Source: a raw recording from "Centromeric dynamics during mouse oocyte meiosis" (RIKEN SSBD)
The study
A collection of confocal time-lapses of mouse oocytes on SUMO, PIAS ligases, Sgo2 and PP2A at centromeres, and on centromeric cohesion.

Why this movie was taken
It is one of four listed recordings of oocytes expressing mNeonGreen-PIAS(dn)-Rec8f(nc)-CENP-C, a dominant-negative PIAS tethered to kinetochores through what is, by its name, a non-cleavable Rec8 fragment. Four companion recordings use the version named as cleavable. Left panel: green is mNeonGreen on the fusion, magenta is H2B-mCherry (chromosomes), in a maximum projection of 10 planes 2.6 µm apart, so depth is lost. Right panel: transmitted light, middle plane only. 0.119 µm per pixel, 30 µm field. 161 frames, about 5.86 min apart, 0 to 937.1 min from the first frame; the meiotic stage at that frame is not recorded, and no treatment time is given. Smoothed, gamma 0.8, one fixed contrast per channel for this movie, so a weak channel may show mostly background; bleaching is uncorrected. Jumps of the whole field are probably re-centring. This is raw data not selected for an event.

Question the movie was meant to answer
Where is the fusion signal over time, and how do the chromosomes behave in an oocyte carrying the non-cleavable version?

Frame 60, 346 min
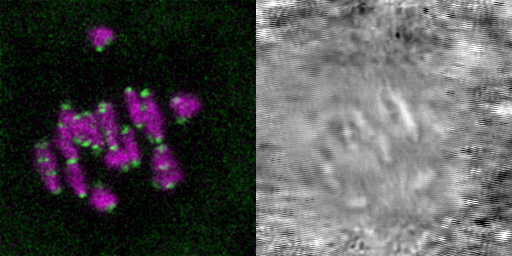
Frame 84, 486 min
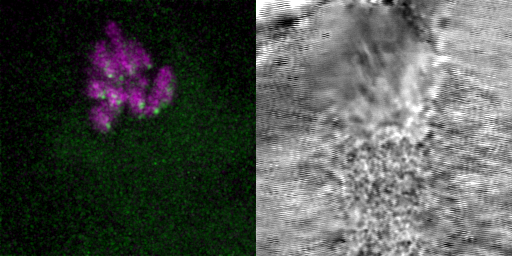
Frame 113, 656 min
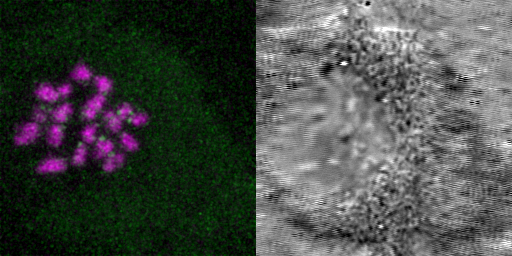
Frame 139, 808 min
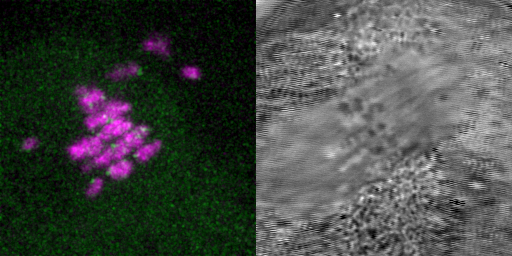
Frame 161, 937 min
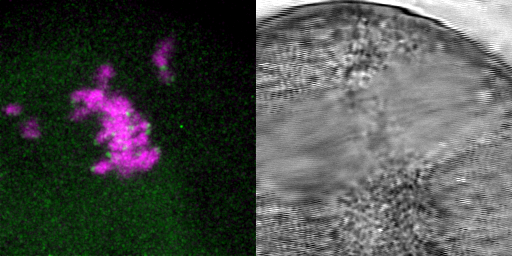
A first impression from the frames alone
Off-plate bodies become more numerous and two-sided during the metaphase II-like hold, suggesting progressive cohesion loss as well as faulty attachment. Seen: one clear stray at 668 and 720 min, about four at 750, about five at 773, and several in most sampled frames from 826 to 908, by then on both sides of the plate. Four or so bodies remain off the plate at 937 min. Many are small and compact compared with plate rods. Known: sisters held under spindle tension for hours can separate gradually without anaphase (cohesion fatigue), which would scatter single chromatids toward both poles. Inference: some strays may be sisters released one pair at a time, a failure that builds with time, whereas a simple attachment fault should improve as the spindle matures. Persistent PIAS(dn) could weaken centromeric cohesion, but one oocyte cannot show this. The rise is not strictly monotonic, and the spindle turning side-on makes later strays easier to see.

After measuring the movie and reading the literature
Half-size chromosome bodies scatter in an arrested egg
In one mouse egg of one that could be followed, carrying a lasting block of the SUMO pathway at its centromeres, bodies with about half the DNA-label signal of a normal egg chromosome appear on both sides of the second-division plate; they are probably sisters that came apart too early, but when and why they parted was not tested.

The tests that would decide this cannot be run here: sister-centromere counts, 3D stacks, a side-on meiosis II control, a second non-cleavable egg, and removal of spindle tension. Unnormalised size, which could be run, did not separate late strays from early bodies (aperture signal p=0.14, half-maximum area p=0.60, early n=6). What follows concerns one egg.

A meiosis II egg should hold 20 dyads, each a pair of joined sisters, on one plate. In this egg, carrying dominant-negative PIAS on the fragment named non-cleavable, the field follows the egg's own set after anaphase I. Separate, mostly dyad-like bodies are seen at frames 109-119. Detached bodies then rise from 0.3 per frame (115-120) to 5.0-5.3 (142-161) at every threshold tried, and lie on both sides in each of the last ten frames. The first reader's observation stands.

Many strays carry little H2B. Normalised to a mean dyad, the median falls from 1.04 early to 0.51 late. Two or more bodies below 0.6 are present in 23 of 24 late frames and 0 of 13 frames 108-120; 0 of 30 measurements in the cleavable egg L36 are that small, although only 8 of those are later than frame 120. By length only chromosome 19 should give so small a dyad. Total H2B rises similarly in L36, so growth of label alone does not explain the change. Premature sister separation is the best explanation (inference, about 65%).

Progressive loss is weaker. Stray count follows plate orientation as well as time; in side-on frames from 132 on, rho is 0.34-0.40 (p 0.04-0.09), and the count is flat after about frame 140. Bodies rejoin the plate, so strays do not count separated pairs. Sisters loosened by telophase I and dispersed as the spindle matured would look the same. The projection can exaggerate the rise and the smallness, but cannot create detached bodies.

Replication is untestable: 0 of 3 other non-cleavable movies keep the egg's set in view. L45 never leaves meiosis I. Cause by PIAS(dn) is untested.

The likely source, Ding et al. 2018, could not be opened; PMC12436617 cites it as showing that SUMO and PIAS are needed for pericentromeric cohesion after anaphase I, so this is probably the intended result. The nearest paper opened, PMC9858517, already describes gradual separation, scatter and return of single chromatids in metaphase II eggs after partial Rec8 loss. What remains open is the timing under PIAS(dn). Centromere-stained spreads at early and late metaphase II would settle it.

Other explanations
1. Progressive tension-driven release through the hold (cohesion fatigue): 15-20%. For: count rises 0.3 to 5; the small bodies first appear at frame 121. Against: flat after about frame 140, weak side-on-only trend. Single chromatids need not leave the plate, so strays do not count separations.

2. Whole dyads misaligned by faulty attachment, no cohesion loss: 25%. For: some strays are 0.8-1.1 units; half-maximum area does not differ from early bodies. Against: two or more bodies below 0.6 in 23 of 24 late frames, none in L36.

3. Viewpoint: strays hidden along the axis while end-on. Probably explains part of the early rise (inference); it does not by itself explain small sizes.

4. Measurement bias in projected data: out-of-focus strays dim between planes 2.6 µm apart, and the brightening plate raises the cut-off, so strays read too small. Contributes; total H2B also rises in L36 without small bodies appearing, but only 8 L36 bodies are late.

5. Separase activity or injection/light damage unrelated to PIAS: 10%. Not excluded with one egg.

6. Polar body chromosomes taken for the egg's: under 5%.
Rivals 1, 3, 4 and 5 can be true together with premature separation, so the figures overlap.

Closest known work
Nearest opened: PMC9858517 (passages read). Partial Rec8 degradation in metaphase II mouse eggs gives gradual sister separation; most single chromatids stay near the equator and about 62% of misaligned ones return. Same: bodies leaving and rejoining the plate over hours. Differs: direct Rec8 depletion, 3D tracking. Left as new: at most the time course under tethered PIAS(dn), in one egg.

Ding et al. 2018 (no PMC id found, not opened; known through PMC12436617): by citation, same cohesion requirement for SUMO/PIAS after anaphase I; time course unknown.

PMC12618256 (passages read): tunable REC8 degradation gives up to four single chromatids at 1.5 h and a continued increase. Similar number; other cause.

PMC3149067 (passages read): scattering by uncoordinated partial cohesion loss in human cells held in mitotic metaphase. Same idea of fatigue; other cell and division.

PMC5454377 (passages read): premature sister separation in aged mouse eggs (63% versus 8% young). Fixed counts, securin cause.

PMC12436617 (passages read): cohesin protection not robust in metaphase II when separase inhibition is removed; many single sisters.

PMC8629431 (passages read): loss of centromeric Rec8 gives single chromatids after meiosis I. PMC7617652 (passages read): human SGO2 loss weakens cohesion.

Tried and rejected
Fusion foci per stray: too dim late. Total bodies by intensity peaks: not decisive, mostly 18-26 in the main movie because plate bodies overlap. Unnormalised size: aperture signal and half-maximum area did not separate late from early bodies. Replication in L16, L25, L14: egg set out of view. L45 as a meiosis II control: no anaphase I seen. L36 is a partial control: its plate is end-on, so axial strays could overlap it, though a rosette of about 20 bodies argues against many being separated.

Could the projection have made this? It hides axial strays early, dims out-of-focus strays late and merges plate bodies. Up to 301 saturated red pixels late understate the total and so overstate relative stray size. It cannot create detached two-sided bodies, but it can exaggerate the rise and the small sizes.

- - - - - - -

Brief
Repeat the listing word for word, and skip every picture it contains.

Solution to the exercise
Source: a raw recording from "Centromeric dynamics during mouse oocyte meiosis" (RIKEN SSBD)
The study
A collection of confocal time-lapses of mouse oocytes on SUMO, PIAS ligases, Sgo2 and PP2A at centromeres, and on centromeric cohesion.

Why this movie was taken
It is one of four listed recordings of oocytes expressing mNeonGreen-PIAS(dn)-Rec8f(nc)-CENP-C, a dominant-negative PIAS tethered to kinetochores through what is, by its name, a non-cleavable Rec8 fragment. Four companion recordings use the version named as cleavable. Left panel: green is mNeonGreen on the fusion, magenta is H2B-mCherry (chromosomes), in a maximum projection of 10 planes 2.6 µm apart, so depth is lost. Right panel: transmitted light, middle plane only. 0.119 µm per pixel, 30 µm field. 161 frames, about 5.86 min apart, 0 to 937.1 min from the first frame; the meiotic stage at that frame is not recorded, and no treatment time is given. Smoothed, gamma 0.8, one fixed contrast per channel for this movie, so a weak channel may show mostly background; bleaching is uncorrected. Jumps of the whole field are probably re-centring. This is raw data not selected for an event.

Question the movie was meant to answer
Where is the fusion signal over time, and how do the chromosomes behave in an oocyte carrying the non-cleavable version?

Frame 60, 346 min
Frame 84, 486 min
Frame 113, 656 min
Frame 139, 808 min
Frame 161, 937 min
A first impression from the frames alone
Off-plate bodies become more numerous and two-sided during the metaphase II-like hold, suggesting progressive cohesion loss as well as faulty attachment. Seen: one clear stray at 668 and 720 min, about four at 750, about five at 773, and several in most sampled frames from 826 to 908, by then on both sides of the plate. Four or so bodies remain off the plate at 937 min. Many are small and compact compared with plate rods. Known: sisters held under spindle tension for hours can separate gradually without anaphase (cohesion fatigue), which would scatter single chromatids toward both poles. Inference: some strays may be sisters released one pair at a time, a failure that builds with time, whereas a simple attachment fault should improve as the spindle matures. Persistent PIAS(dn) could weaken centromeric cohesion, but one oocyte cannot show this. The rise is not strictly monotonic, and the spindle turning side-on makes later strays easier to see.

After measuring the movie and reading the literature
Half-size chromosome bodies scatter in an arrested egg
In one mouse egg of one that could be followed, carrying a lasting block of the SUMO pathway at its centromeres, bodies with about half the DNA-label signal of a normal egg chromosome appear on both sides of the second-division plate; they are probably sisters that came apart too early, but when and why they parted was not tested.

The tests that would decide this cannot be run here: sister-centromere counts, 3D stacks, a side-on meiosis II control, a second non-cleavable egg, and removal of spindle tension. Unnormalised size, which could be run, did not separate late strays from early bodies (aperture signal p=0.14, half-maximum area p=0.60, early n=6). What follows concerns one egg.

A meiosis II egg should hold 20 dyads, each a pair of joined sisters, on one plate. In this egg, carrying dominant-negative PIAS on the fragment named non-cleavable, the field follows the egg's own set after anaphase I. Separate, mostly dyad-like bodies are seen at frames 109-119. Detached bodies then rise from 0.3 per frame (115-120) to 5.0-5.3 (142-161) at every threshold tried, and lie on both sides in each of the last ten frames. The first reader's observation stands.

Many strays carry little H2B. Normalised to a mean dyad, the median falls from 1.04 early to 0.51 late. Two or more bodies below 0.6 are present in 23 of 24 late frames and 0 of 13 frames 108-120; 0 of 30 measurements in the cleavable egg L36 are that small, although only 8 of those are later than frame 120. By length only chromosome 19 should give so small a dyad. Total H2B rises similarly in L36, so growth of label alone does not explain the change. Premature sister separation is the best explanation (inference, about 65%).

Progressive loss is weaker. Stray count follows plate orientation as well as time; in side-on frames from 132 on, rho is 0.34-0.40 (p 0.04-0.09), and the count is flat after about frame 140. Bodies rejoin the plate, so strays do not count separated pairs. Sisters loosened by telophase I and dispersed as the spindle matured would look the same. The projection can exaggerate the rise and the smallness, but cannot create detached bodies.

Replication is untestable: 0 of 3 other non-cleavable movies keep the egg's set in view. L45 never leaves meiosis I. Cause by PIAS(dn) is untested.

The likely source, Ding et al. 2018, could not be opened; PMC12436617 cites it as showing that SUMO and PIAS are needed for pericentromeric cohesion after anaphase I, so this is probably the intended result. The nearest paper opened, PMC9858517, already describes gradual separation, scatter and return of single chromatids in metaphase II eggs after partial Rec8 loss. What remains open is the timing under PIAS(dn). Centromere-stained spreads at early and late metaphase II would settle it.

Other explanations
1. Progressive tension-driven release through the hold (cohesion fatigue): 15-20%. For: count rises 0.3 to 5; the small bodies first appear at frame 121. Against: flat after about frame 140, weak side-on-only trend. Single chromatids need not leave the plate, so strays do not count separations.

2. Whole dyads misaligned by faulty attachment, no cohesion loss: 25%. For: some strays are 0.8-1.1 units; half-maximum area does not differ from early bodies. Against: two or more bodies below 0.6 in 23 of 24 late frames, none in L36.

3. Viewpoint: strays hidden along the axis while end-on. Probably explains part of the early rise (inference); it does not by itself explain small sizes.

4. Measurement bias in projected data: out-of-focus strays dim between planes 2.6 µm apart, and the brightening plate raises the cut-off, so strays read too small. Contributes; total H2B also rises in L36 without small bodies appearing, but only 8 L36 bodies are late.

5. Separase activity or injection/light damage unrelated to PIAS: 10%. Not excluded with one egg.

6. Polar body chromosomes taken for the egg's: under 5%.
Rivals 1, 3, 4 and 5 can be true together with premature separation, so the figures overlap.

Closest known work
Nearest opened: PMC9858517 (passages read). Partial Rec8 degradation in metaphase II mouse eggs gives gradual sister separation; most single chromatids stay near the equator and about 62% of misaligned ones return. Same: bodies leaving and rejoining the plate over hours. Differs: direct Rec8 depletion, 3D tracking. Left as new: at most the time course under tethered PIAS(dn), in one egg.

Ding et al. 2018 (no PMC id found, not opened; known through PMC12436617): by citation, same cohesion requirement for SUMO/PIAS after anaphase I; time course unknown.

PMC12618256 (passages read): tunable REC8 degradation gives up to four single chromatids at 1.5 h and a continued increase. Similar number; other cause.

PMC3149067 (passages read): scattering by uncoordinated partial cohesion loss in human cells held in mitotic metaphase. Same idea of fatigue; other cell and division.

PMC5454377 (passages read): premature sister separation in aged mouse eggs (63% versus 8% young). Fixed counts, securin cause.

PMC12436617 (passages read): cohesin protection not robust in metaphase II when separase inhibition is removed; many single sisters.

PMC8629431 (passages read): loss of centromeric Rec8 gives single chromatids after meiosis I. PMC7617652 (passages read): human SGO2 loss weakens cohesion.

Tried and rejected
Fusion foci per stray: too dim late. Total bodies by intensity peaks: not decisive, mostly 18-26 in the main movie because plate bodies overlap. Unnormalised size: aperture signal and half-maximum area did not separate late from early bodies. Replication in L16, L25, L14: egg set out of view. L45 as a meiosis II control: no anaphase I seen. L36 is a partial control: its plate is end-on, so axial strays could overlap it, though a rosette of about 20 bodies argues against many being separated.

Could the projection have made this? It hides axial strays early, dims out-of-focus strays late and merges plate bodies. Up to 301 saturated red pixels late understate the total and so overstate relative stray size. It cannot create detached two-sided bodies, but it can exaggerate the rise and the small sizes.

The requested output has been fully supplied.